New breakthrough in brain-computer interface!

Imagine being able to control a robotic arm to grab, move, and put down objects just by "thinking" — it sounds like something out of a sci-fi movie, but now scientists at the University of California, San Francisco have turned this dream a reality.

In a study published in the journal Cell, researchers successfully helped a paralyzed man achieve precise control of a robotic arm through a device called a brain-computer interface (BCI), and this device worked stably for seven months without frequent adjustments!

Fig. 1. Recordings from electrocorticography brain-computer interface (BCI) in tetraplegic participants find mesoscale representational stability and plasticity with neurofeedback that allows for longterm neuroprosthetic control of a robotic arm and hand (Natraj, Nikhilesh, et al. 2025).

The "Evolution" of Brain-Computer Interface

Brain-computer interface is not a new concept, but previous devices usually only work for one or two days before needing to be recalibrated. The breakthrough of this new study is that it combines an artificial intelligence (AI) model that can adapt to small changes in brain activity, so that it can work stably for a long time.

"The fusion of learning between humans and AI is the next stage of brain-computer interfaces," explained by Dr. Karunesh Ganguly, lead author of the study and professor of neurology at the University of California, San Francisco. "It's the key to our ability to achieve complex, lifelike functionality."

From "Imagination" to "Action"

The participant in this study was a man who was paralyzed by a stroke a few years ago and could not speak or move. The research team implanted tiny sensors on the surface of his brain to detect brain activity when he imagined moving. Although he could not actually move his body, his brain still produced corresponding signals when he imagined himself doing the action.

Ganguly's team found that although the shape of the patterns in the brain that represent specific actions remains the same, their positions change slightly every day. By allowing the AI ​​model to learn these changes, the researchers succeeded in making the device operate stably for several months without frequent adjustments.

"Training" From Virtual to Real

In order to get the participant to better control the robotic arm, the researchers first had him practice in a virtual environment. Through feedback from the virtual robotic arm, he gradually mastered how to accurately control the action through "thoughts". He then transferred this skill to the real robotic arm.

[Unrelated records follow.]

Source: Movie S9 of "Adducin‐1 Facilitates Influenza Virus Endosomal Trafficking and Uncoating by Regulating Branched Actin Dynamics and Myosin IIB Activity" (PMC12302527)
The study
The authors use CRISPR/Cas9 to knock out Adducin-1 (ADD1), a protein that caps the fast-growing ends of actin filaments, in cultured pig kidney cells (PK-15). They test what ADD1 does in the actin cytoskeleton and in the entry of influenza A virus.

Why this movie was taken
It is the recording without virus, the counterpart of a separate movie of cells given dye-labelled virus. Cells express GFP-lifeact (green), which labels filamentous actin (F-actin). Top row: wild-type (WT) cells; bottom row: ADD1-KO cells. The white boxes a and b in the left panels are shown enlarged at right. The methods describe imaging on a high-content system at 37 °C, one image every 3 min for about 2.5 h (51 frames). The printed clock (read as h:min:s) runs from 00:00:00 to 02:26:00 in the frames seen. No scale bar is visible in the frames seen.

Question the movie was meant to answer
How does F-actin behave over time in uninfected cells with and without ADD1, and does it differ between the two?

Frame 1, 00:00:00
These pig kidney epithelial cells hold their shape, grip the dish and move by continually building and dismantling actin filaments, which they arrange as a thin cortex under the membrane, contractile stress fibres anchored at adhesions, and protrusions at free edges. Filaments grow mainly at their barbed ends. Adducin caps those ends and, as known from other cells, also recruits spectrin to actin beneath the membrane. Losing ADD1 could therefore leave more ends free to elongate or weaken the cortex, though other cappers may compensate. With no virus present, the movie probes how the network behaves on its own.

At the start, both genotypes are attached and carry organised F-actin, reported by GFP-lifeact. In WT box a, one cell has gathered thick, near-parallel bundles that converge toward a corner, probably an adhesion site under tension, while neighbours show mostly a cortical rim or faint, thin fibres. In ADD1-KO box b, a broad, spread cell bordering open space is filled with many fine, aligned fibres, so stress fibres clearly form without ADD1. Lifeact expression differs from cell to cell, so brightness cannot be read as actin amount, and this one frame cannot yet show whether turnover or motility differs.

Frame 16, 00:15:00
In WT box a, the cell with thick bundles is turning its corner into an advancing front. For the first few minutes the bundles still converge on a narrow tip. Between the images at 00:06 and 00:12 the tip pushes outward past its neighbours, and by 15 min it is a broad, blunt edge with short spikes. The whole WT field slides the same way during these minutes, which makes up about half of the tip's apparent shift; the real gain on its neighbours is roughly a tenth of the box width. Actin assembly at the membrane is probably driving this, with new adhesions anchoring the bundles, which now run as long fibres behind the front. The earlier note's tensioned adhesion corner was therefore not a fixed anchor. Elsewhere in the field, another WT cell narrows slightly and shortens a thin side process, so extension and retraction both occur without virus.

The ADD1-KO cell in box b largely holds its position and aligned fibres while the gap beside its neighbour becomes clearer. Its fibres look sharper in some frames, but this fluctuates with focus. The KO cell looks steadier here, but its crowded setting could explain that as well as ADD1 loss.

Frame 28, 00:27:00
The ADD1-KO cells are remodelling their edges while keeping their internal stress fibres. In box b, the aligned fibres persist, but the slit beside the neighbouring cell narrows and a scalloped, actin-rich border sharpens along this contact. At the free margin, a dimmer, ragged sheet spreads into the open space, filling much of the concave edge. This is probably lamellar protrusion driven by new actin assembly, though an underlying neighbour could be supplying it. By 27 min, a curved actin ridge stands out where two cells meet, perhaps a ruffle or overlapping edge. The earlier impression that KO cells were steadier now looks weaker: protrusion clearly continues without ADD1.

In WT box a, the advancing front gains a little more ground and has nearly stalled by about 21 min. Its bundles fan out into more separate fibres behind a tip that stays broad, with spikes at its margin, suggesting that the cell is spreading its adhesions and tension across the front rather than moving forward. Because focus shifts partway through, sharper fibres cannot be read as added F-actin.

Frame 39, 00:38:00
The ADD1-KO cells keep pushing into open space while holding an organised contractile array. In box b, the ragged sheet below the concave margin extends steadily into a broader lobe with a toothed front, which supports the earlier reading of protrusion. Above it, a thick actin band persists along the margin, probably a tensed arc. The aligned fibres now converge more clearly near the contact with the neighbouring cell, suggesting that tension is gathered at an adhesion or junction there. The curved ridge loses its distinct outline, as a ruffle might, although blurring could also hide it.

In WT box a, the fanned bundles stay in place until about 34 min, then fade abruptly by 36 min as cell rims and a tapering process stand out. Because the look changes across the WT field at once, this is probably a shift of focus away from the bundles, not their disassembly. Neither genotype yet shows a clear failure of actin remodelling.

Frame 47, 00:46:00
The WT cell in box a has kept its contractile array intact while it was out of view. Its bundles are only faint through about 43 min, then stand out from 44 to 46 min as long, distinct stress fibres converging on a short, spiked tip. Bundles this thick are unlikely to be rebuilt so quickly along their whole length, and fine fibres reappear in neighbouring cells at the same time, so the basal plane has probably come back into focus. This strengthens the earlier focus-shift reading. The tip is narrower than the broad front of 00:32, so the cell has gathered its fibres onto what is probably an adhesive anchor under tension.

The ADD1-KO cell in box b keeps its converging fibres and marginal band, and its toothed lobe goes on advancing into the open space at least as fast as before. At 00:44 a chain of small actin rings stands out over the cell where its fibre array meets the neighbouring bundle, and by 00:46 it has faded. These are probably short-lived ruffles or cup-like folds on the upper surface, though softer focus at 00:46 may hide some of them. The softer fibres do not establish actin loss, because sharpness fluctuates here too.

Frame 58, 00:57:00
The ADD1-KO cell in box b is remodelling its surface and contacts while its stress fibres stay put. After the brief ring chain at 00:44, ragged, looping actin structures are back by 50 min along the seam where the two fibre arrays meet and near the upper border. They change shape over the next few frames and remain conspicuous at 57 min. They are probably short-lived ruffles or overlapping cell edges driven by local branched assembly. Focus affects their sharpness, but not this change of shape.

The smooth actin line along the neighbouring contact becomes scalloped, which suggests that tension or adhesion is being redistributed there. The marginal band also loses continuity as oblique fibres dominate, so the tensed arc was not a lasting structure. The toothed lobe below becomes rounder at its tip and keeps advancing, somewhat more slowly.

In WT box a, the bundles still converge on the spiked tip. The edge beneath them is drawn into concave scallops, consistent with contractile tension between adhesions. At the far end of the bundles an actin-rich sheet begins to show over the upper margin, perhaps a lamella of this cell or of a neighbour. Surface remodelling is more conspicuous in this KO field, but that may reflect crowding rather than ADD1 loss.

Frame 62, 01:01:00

After a period of practice, the participant was not only able to pick up blocks, turn and move them with the robotic arm, but also complete more complex tasks, such as opening a cabinet, taking out a cup and lifting it to a water dispenser. A few months later, he was still able to continue to control the robotic arm after just 15 minutes of "adjustment."

Hope For the Future

Ganguly's team is currently improving the artificial intelligence model to make the robotic arm's movements faster and smoother. They also plan to test this brain-computer interface device in a home environment. For paralyzed patients, being able to independently complete basic life tasks such as drinking water or eating will greatly improve their quality of life.

Dr. Ganguly said: "This study shows that brain-computer interface technology has taken an important step. We believe that in the future this technology will help more paralyzed patients regain the ability to live independently."